如此绝美惊艳的容颜,却白得不似人,真是暴殄天物!
千玉华应了一声,走到东陵梵湮身边时,抬眸看了他的脸一眼,素来清心寡欲的她在见到这张冠盖京华的脸时,同样被惊艳住了。
但也不过是失神片刻,很快便回过神,伸手搭上他的脉搏。
凰殇昔知道,千玉华是直接受命宫瑜,没有宫瑜的话,千玉华是不会过来的。
她盯着千玉华的动作,见千玉华保持着原来的动作和原来的神情,她不禁心里也跟着紧张起来,手心里已然全是汗。
许久,千玉华才收回了手,抬眼对上她迫切期待的目光,她冷清地说,不带任何情绪:“醒不过来了。”
什么?
凰殇昔感觉自己好像被雷劈到了一样,久久都不能回过神来,本来还恢复了一些的脸色因千玉华的一句话登时被劈得血色尽褪!
“醒不过来?怎么会醒不过来……你当真诊断好了?”凰殇昔眼中是惊慌的,手脚冰凉。
醒不过来了?那便是这一辈子都得待在榻上?一辈子都得这样冰冰凉凉的?
他一辈子都得这样毫无声息地躺在那里了吗?
不……怎么可以,他那么高傲的一个人,怎么能一辈子都那样地躺着,再也睁不开眼睛?
千玉华望了眼东陵梵湮,又看了看凰殇昔绝望的神色,没有因她对自己医术的质疑而产生不悦。
“不止是奴婢,皇宫内所有的太医都是这个结论。”
凰殇昔身子顿时像被泄了气一般,入黎地瘫坐在地面,唇瓣嗡动,似乎是在说着什么,可惜声音太小了,千玉华没能听清楚。
见她神情有些恍惚,千玉华过去想扶她,凰殇昔却怎么也站不起来了。
千玉华没办法,刚想松开手,手腕却让凰殇昔一把给攥住了她的手腕,凰殇昔的力道很重,手背都泛起了青筋,千玉华只觉得若是凰殇昔再加几分力,估计自己的手就要断了。

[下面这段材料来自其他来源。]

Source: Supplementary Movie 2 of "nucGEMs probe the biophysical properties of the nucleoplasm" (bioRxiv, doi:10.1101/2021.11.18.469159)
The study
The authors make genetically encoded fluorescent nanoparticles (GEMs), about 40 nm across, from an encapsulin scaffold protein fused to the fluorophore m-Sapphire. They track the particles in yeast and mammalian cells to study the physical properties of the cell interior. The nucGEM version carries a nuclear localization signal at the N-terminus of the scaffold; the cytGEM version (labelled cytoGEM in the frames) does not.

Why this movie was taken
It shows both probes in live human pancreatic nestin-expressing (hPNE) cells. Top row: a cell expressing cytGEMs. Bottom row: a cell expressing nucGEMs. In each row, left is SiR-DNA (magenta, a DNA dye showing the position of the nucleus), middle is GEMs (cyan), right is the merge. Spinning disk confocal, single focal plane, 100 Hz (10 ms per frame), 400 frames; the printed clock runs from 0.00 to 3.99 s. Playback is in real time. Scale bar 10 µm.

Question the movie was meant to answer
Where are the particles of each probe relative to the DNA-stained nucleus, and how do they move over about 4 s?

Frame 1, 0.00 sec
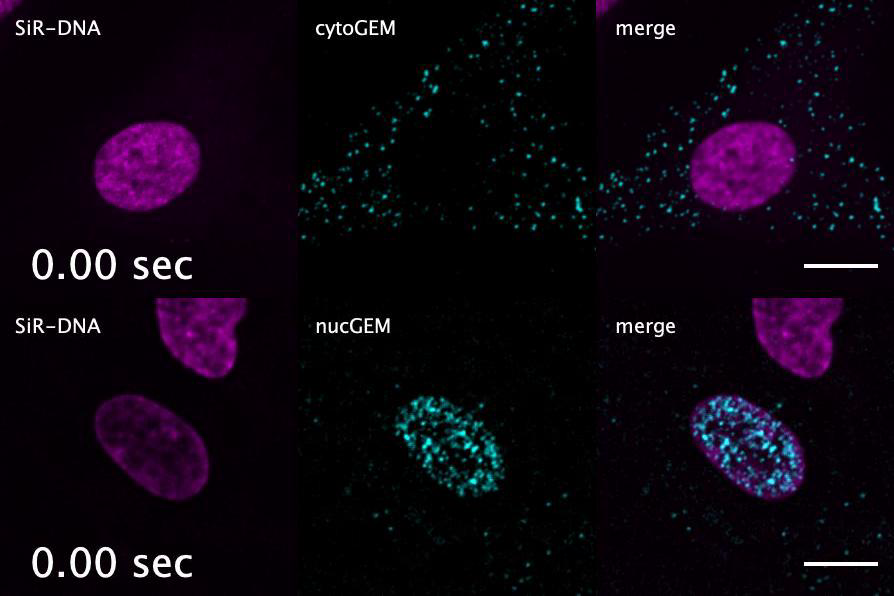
These human pancreatic cells carry GEMs, 40 nm protein shells that assemble from many encapsulin-m-Sapphire subunits and serve as inert tracers about the size of a large macromolecular complex. From other work, thermal and ATP-dependent agitation moves such particles, while crowding, cytoskeleton, membranes and, in the nucleus, chromatin restrict them. Nuclear pores let small proteins diffuse through but block passive passage of a shell this large. An NLS recruits importins, so nucGEM subunits are probably imported and assemble inside. Tracking every 10 ms will probe how freely each compartment lets particles move.

At this instant the two probes occupy largely complementary compartments. CytGEMs are scattered through the cytoplasm and leave a void matching the SiR-DNA-stained nucleus, with only a few at its edge, showing that the envelope excludes them. NucGEMs crowd inside their nucleus, with only sparse, fainter puncta outside, perhaps particles assembled before import or out of focus. They are uneven within it: gaps may mark nucleoli or dense chromatin, though one optical section cannot settle this. The neighbouring nucleus has almost no GEMs, so that cell probably expresses little probe. Larger or elongated spots could be clusters or neighbouring particles unresolved by light. A single frame cannot yet reveal mobility.

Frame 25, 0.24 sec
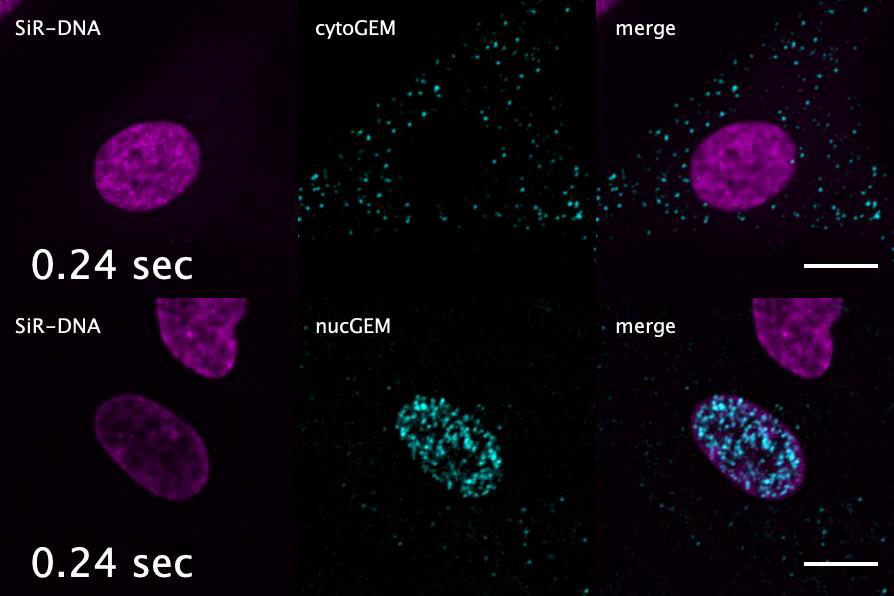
Both GEM populations are jostling quickly but staying in their own compartments, as expected for thermally and metabolically agitated particles in crowded fluid bounded by membranes. Within 0.24 s, individual cytGEMs have shifted, appeared or faded in no shared direction, so net flow or coordinated motor transport does not dominate. Some fading is probably particles diffusing out of the thin optical section. The elongated cytGEM spot toward one side of the cell breaks into separate puncta by about 0.08 s, favouring close neighbours over a stable aggregate.

NucGEMs also rearrange inside their nucleus, so many are mobile rather than fixed to chromatin. They are too dense to follow one by one by eye, but their pattern as a whole blurs out more slowly than the cytGEM pattern, at half the rate or less over this short stretch. That suggests chromatin and other nuclear structure hinder them more, although one nucleus and 0.24 s are a small sample. Rims of the DNA-stained area remain sparse in GEMs, possibly because peripheral heterochromatin limits access, though a focal or timing offset could contribute. SiR-DNA is a single repeated still image, so it says nothing about chromatin movement.

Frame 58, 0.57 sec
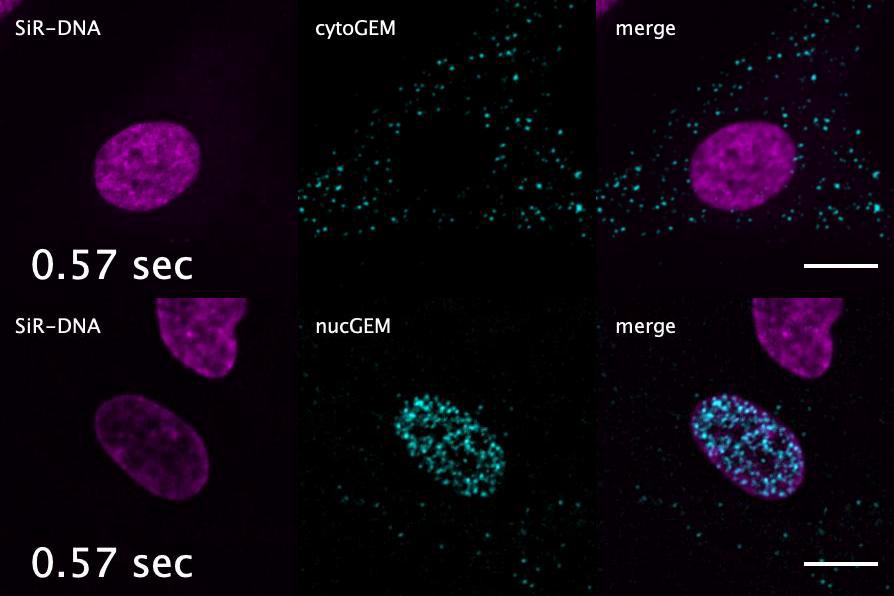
The particles keep wandering locally while the compartments and their internal obstacles hold. CytGEM mobility looks uneven: many puncta shift or vanish from the section, including the bright one along the upper cell margin, gone by 0.57 s, yet a bright group near the cell's far corner stays within about a micrometre throughout. Its particles are probably slowed or caged locally by cytoskeleton or membranes, or are larger clusters; newcomers replacing leavers could look similar. CytGEMs still do not invade the nucleus, but one or two hold a place on one stretch of its rim.

NucGEMs reshuffle too, but a gap about 3 µm wide on one side of the nuclear centre persists, carrying about a third of the average GEM signal, where SiR-DNA is also dim. A smaller GEM-poor pocket lies across the centre from it. This favours nucleoli over dense chromatin, since a nucleolus is DNA-poor and packed with RNA and protein. At the rate this nuclear pattern spreads, particles cover close to a micrometre in 0.57 s, so slow refilling of a gap this wide is not yet excluded; a gap lasting seconds would be stronger evidence of an obstacle.

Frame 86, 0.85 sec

凰殇昔的声线很沙哑,也很粗,许是方才吐了血的缘故,“难道,真的没有别的办法了吗?”
千玉华几乎是没有任何犹豫就摇头了。
凰殇昔手中的力道突然加重了,千玉华脸色顿变,满是疼痛之色。
她面容阴沉,眼中弥漫着阴郁,而眼底最深处,是濒临死亡的野兽出的最后挣扎,期望着能得到希望和救赎!
就在千玉华不假思索还想摇头的瞬间,她忽然就想到了什么,皱着眉头,忍住手腕传来的疼痛,艰难地一句一顿道。
“燕国北边有座罗泰山,那里住着一名性情古怪的鬼医,专门研究奇难怪药,或许他那里会有什么救醒龙鳞皇的药。”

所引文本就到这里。